§ WHAT IS NEEDED
Only lines containing "marginal" belong in the answer, each copied from the entries below.

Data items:
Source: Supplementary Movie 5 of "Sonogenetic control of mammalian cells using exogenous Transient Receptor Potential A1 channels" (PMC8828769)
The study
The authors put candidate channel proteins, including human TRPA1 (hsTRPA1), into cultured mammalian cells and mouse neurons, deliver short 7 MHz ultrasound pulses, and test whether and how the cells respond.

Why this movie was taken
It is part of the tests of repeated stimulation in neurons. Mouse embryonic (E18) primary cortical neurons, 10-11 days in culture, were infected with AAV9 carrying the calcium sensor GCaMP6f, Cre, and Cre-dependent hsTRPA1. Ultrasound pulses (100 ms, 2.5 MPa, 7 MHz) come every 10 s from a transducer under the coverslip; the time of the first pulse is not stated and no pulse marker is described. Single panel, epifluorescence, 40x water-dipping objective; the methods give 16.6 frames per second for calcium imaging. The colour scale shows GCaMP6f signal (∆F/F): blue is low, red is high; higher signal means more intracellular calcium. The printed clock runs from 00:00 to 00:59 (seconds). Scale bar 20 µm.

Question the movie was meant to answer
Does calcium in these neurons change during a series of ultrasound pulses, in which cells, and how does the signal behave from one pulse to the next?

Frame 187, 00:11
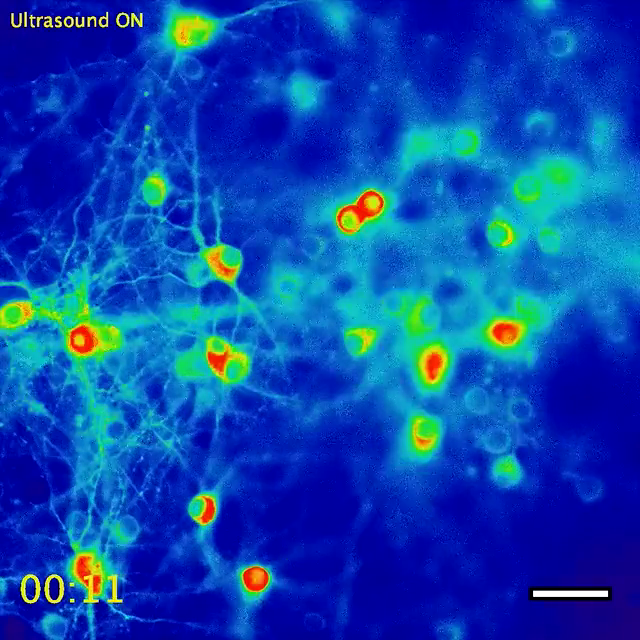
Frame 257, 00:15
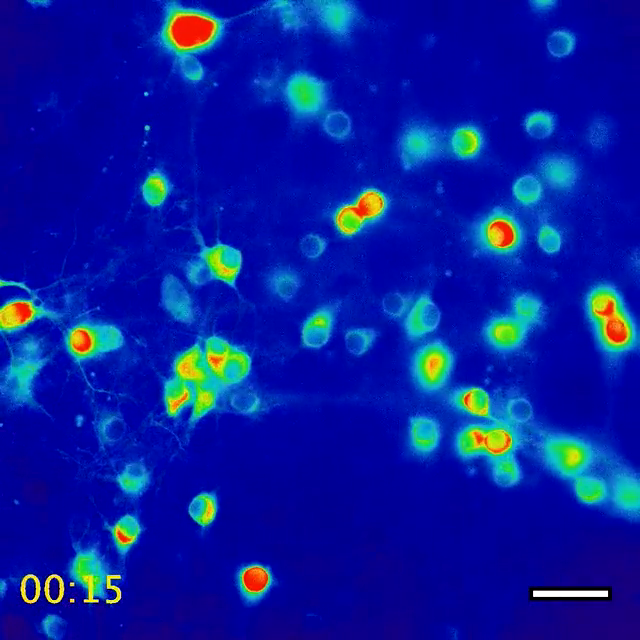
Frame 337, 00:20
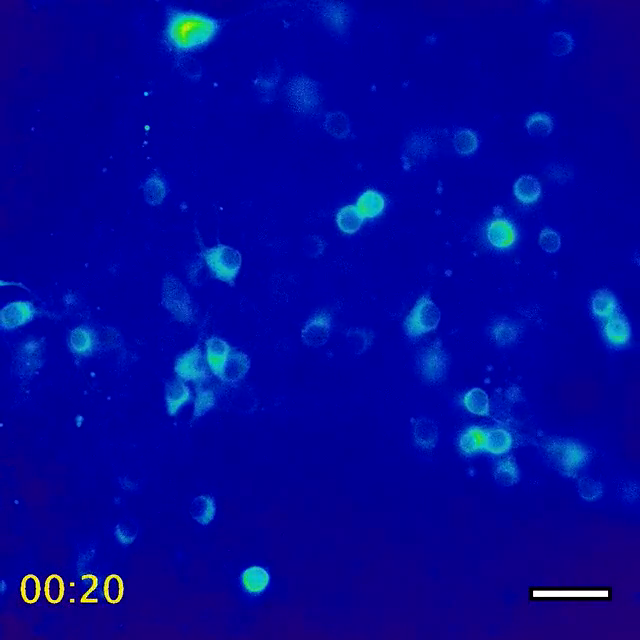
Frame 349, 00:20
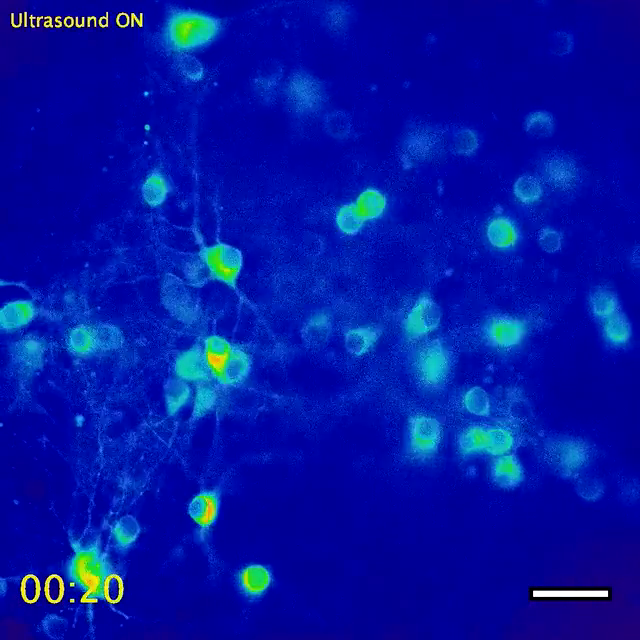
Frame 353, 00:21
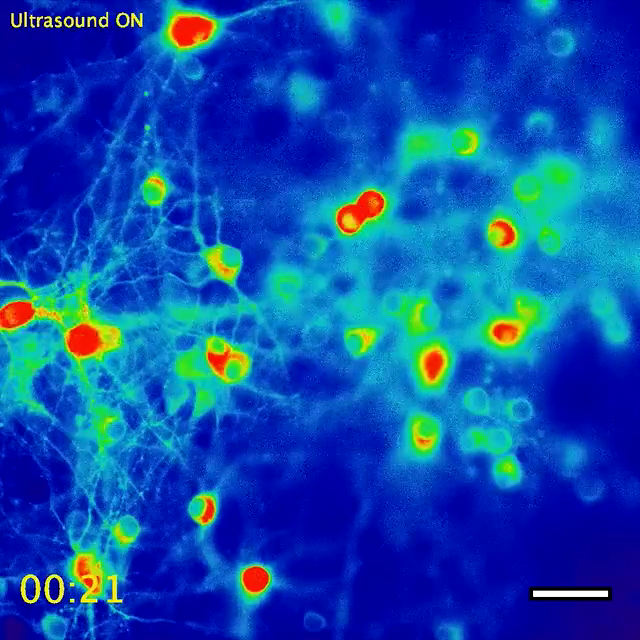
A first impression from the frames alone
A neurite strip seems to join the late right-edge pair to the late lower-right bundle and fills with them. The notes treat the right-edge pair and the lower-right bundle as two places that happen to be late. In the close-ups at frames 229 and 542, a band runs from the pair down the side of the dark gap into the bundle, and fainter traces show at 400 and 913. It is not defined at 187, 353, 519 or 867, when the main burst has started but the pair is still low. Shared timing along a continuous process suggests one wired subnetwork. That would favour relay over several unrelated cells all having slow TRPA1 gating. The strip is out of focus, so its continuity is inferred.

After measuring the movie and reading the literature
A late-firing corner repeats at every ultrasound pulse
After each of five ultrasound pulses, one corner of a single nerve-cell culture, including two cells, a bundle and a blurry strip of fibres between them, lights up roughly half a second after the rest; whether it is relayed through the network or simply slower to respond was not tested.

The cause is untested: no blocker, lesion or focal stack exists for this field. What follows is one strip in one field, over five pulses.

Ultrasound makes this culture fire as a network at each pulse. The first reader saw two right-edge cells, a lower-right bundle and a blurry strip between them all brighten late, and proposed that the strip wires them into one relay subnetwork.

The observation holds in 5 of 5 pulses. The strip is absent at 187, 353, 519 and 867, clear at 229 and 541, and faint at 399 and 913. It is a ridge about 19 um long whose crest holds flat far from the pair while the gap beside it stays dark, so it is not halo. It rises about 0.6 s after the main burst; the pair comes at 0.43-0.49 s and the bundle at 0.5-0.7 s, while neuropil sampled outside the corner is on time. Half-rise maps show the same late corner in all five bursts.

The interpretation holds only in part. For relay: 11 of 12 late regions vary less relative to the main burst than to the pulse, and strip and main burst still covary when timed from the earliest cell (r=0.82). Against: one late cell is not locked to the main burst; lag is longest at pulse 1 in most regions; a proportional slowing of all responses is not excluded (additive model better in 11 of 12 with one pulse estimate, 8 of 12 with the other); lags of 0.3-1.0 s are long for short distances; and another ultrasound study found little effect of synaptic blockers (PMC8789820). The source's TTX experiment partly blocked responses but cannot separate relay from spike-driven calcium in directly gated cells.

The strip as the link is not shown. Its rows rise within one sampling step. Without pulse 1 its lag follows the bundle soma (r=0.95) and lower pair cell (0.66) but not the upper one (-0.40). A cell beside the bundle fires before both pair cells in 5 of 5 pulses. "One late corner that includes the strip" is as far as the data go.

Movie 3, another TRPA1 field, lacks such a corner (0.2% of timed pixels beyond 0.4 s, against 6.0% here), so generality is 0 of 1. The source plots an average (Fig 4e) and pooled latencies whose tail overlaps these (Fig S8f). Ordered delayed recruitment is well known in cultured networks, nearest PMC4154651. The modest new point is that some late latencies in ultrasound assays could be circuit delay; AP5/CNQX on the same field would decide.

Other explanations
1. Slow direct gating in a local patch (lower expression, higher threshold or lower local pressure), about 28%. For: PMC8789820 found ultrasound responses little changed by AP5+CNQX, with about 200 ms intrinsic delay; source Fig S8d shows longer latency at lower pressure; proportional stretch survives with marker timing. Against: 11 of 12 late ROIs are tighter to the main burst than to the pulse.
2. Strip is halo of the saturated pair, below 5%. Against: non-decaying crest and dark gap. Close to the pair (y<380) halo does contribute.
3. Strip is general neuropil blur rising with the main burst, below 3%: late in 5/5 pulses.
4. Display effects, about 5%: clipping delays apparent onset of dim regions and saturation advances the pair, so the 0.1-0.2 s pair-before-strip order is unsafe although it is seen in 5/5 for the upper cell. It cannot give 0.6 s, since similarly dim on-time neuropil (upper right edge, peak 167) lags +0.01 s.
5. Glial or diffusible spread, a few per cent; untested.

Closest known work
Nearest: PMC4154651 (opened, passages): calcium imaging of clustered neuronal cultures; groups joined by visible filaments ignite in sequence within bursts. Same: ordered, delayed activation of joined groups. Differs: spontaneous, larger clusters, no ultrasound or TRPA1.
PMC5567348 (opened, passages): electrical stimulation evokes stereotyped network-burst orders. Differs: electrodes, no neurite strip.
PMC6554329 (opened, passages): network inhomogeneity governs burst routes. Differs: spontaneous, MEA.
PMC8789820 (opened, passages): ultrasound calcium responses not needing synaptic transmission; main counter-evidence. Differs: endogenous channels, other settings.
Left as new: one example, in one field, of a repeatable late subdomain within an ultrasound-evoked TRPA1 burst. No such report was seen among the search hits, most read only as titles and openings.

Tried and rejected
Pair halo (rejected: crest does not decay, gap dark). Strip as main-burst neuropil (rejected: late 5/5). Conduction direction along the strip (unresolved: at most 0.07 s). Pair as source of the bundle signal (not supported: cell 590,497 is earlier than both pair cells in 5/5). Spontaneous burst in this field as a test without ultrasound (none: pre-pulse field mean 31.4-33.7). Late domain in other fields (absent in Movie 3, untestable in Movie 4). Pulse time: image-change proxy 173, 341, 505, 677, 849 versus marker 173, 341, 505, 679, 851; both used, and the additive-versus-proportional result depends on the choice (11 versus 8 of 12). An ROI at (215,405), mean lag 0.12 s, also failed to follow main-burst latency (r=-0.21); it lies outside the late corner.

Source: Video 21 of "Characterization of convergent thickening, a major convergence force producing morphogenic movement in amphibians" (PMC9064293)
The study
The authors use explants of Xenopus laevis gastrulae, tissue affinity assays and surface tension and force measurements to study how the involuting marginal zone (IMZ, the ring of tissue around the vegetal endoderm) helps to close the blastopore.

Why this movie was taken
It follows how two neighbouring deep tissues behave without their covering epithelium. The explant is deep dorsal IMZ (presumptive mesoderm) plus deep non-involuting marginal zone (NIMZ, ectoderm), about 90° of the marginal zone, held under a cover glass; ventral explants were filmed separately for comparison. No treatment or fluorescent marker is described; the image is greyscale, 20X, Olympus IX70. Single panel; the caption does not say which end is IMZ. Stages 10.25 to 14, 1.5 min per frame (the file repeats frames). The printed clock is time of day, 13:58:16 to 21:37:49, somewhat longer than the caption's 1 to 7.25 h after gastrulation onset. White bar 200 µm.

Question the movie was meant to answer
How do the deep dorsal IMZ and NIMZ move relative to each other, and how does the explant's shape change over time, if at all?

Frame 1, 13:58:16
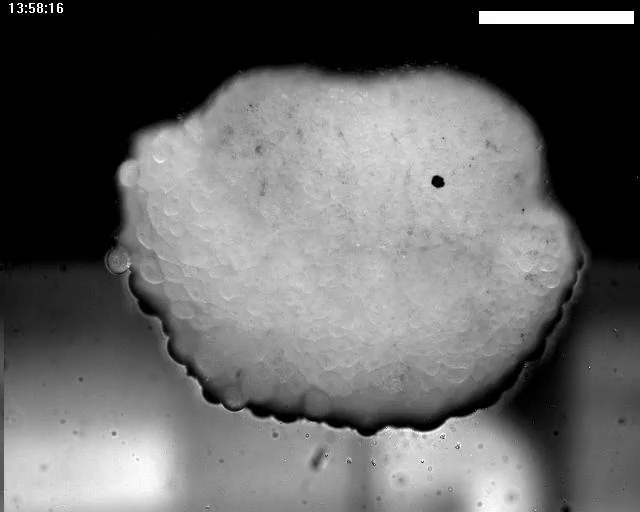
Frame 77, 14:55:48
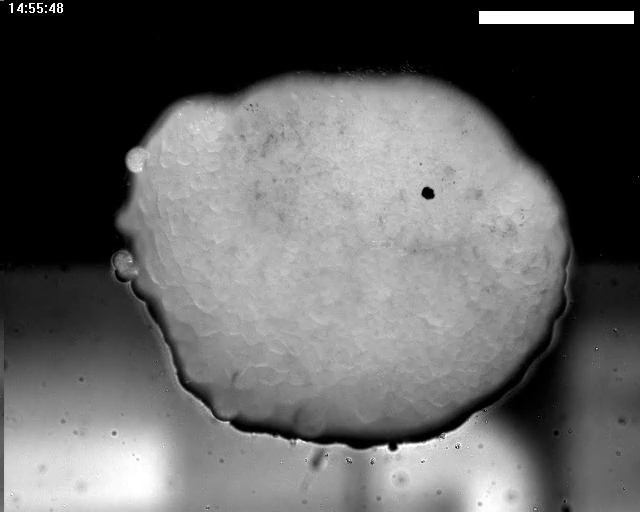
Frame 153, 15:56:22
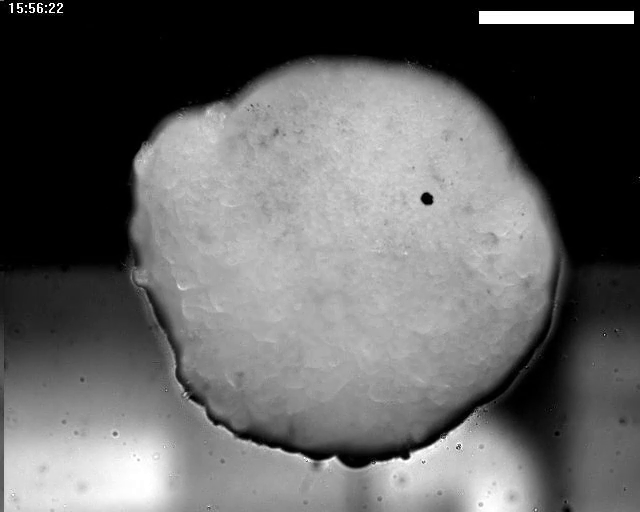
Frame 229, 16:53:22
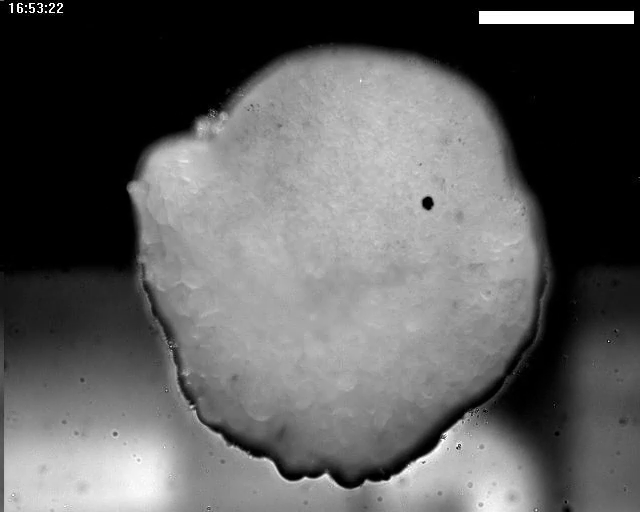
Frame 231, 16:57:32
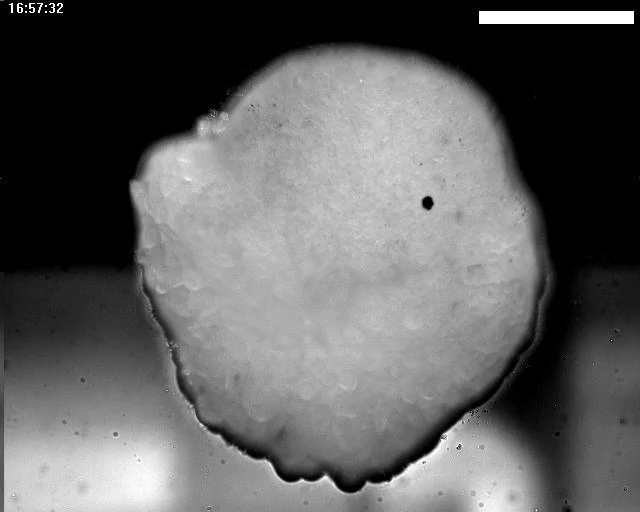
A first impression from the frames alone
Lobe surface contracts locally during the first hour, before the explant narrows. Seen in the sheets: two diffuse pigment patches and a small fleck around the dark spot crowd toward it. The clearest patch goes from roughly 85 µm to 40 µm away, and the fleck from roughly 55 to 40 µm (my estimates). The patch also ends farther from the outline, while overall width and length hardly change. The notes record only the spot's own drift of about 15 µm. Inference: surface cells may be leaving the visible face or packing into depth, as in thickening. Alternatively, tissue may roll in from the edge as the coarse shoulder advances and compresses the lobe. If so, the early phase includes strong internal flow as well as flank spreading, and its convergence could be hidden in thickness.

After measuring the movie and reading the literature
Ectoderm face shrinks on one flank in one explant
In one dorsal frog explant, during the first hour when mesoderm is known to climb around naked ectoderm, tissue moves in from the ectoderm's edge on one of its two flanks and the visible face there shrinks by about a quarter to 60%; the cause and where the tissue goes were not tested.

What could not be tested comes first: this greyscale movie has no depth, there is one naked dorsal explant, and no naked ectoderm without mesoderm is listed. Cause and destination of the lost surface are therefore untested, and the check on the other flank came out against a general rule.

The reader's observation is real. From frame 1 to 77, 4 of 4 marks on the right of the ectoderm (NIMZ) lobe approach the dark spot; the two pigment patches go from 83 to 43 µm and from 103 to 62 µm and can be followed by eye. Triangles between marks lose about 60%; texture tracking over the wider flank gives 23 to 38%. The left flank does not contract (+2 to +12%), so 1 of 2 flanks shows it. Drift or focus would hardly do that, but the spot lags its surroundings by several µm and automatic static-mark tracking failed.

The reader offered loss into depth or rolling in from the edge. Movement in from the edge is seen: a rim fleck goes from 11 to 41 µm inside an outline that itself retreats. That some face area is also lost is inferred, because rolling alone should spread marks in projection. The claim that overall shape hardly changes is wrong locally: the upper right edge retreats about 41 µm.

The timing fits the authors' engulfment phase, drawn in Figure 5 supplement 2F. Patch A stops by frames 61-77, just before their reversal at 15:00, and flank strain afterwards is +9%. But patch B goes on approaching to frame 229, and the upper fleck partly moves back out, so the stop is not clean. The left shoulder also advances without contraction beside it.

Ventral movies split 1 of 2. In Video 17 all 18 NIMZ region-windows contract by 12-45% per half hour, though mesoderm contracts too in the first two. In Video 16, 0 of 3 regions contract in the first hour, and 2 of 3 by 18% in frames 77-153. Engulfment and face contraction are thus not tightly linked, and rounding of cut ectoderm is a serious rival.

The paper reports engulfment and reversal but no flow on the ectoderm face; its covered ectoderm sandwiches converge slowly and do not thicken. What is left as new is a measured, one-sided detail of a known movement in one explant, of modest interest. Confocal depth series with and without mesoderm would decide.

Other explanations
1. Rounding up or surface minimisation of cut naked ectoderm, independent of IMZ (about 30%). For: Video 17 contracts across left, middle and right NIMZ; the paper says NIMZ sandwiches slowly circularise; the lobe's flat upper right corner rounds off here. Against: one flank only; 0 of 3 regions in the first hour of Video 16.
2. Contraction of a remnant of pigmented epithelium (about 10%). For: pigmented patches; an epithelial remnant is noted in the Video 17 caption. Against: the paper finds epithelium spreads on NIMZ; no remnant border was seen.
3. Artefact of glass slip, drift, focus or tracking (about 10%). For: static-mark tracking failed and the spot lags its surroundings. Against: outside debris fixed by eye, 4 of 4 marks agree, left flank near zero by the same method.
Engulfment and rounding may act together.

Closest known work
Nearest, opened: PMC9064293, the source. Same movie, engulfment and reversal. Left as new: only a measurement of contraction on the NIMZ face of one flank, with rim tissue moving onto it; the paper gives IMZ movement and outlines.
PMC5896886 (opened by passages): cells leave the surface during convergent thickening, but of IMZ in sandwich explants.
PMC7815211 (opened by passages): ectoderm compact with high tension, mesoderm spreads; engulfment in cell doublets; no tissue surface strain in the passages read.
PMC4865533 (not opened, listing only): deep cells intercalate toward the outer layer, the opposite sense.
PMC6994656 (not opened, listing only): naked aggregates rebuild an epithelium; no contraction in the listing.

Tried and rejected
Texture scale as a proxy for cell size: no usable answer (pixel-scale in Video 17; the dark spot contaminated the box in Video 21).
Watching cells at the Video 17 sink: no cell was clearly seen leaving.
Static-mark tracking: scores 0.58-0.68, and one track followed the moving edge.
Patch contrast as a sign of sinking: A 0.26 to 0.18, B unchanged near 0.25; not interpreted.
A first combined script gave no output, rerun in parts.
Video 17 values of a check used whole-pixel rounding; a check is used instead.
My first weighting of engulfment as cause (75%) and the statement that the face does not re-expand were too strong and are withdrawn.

§ FINISHED EXERCISE
The authors use explants of Xenopus laevis gastrulae, tissue affinity assays and surface tension and force measurements to study how the involuting marginal zone (IMZ, the ring of tissue around the vegetal endoderm) helps to close the blastopore.
It follows how two neighbouring deep tissues behave without their covering epithelium. The explant is deep dorsal IMZ (presumptive mesoderm) plus deep non-involuting marginal zone (NIMZ, ectoderm), about 90° of the marginal zone, held under a cover glass; ventral explants were filmed separately for comparison. No treatment or fluorescent marker is described; the image is greyscale, 20X, Olympus IX70. Single panel; the caption does not say which end is IMZ. Stages 10.25 to 14, 1.5 min per frame (the file repeats frames). The printed clock is time of day, 13:58:16 to 21:37:49, somewhat longer than the caption's 1 to 7.25 h after gastrulation onset. White bar 200 µm.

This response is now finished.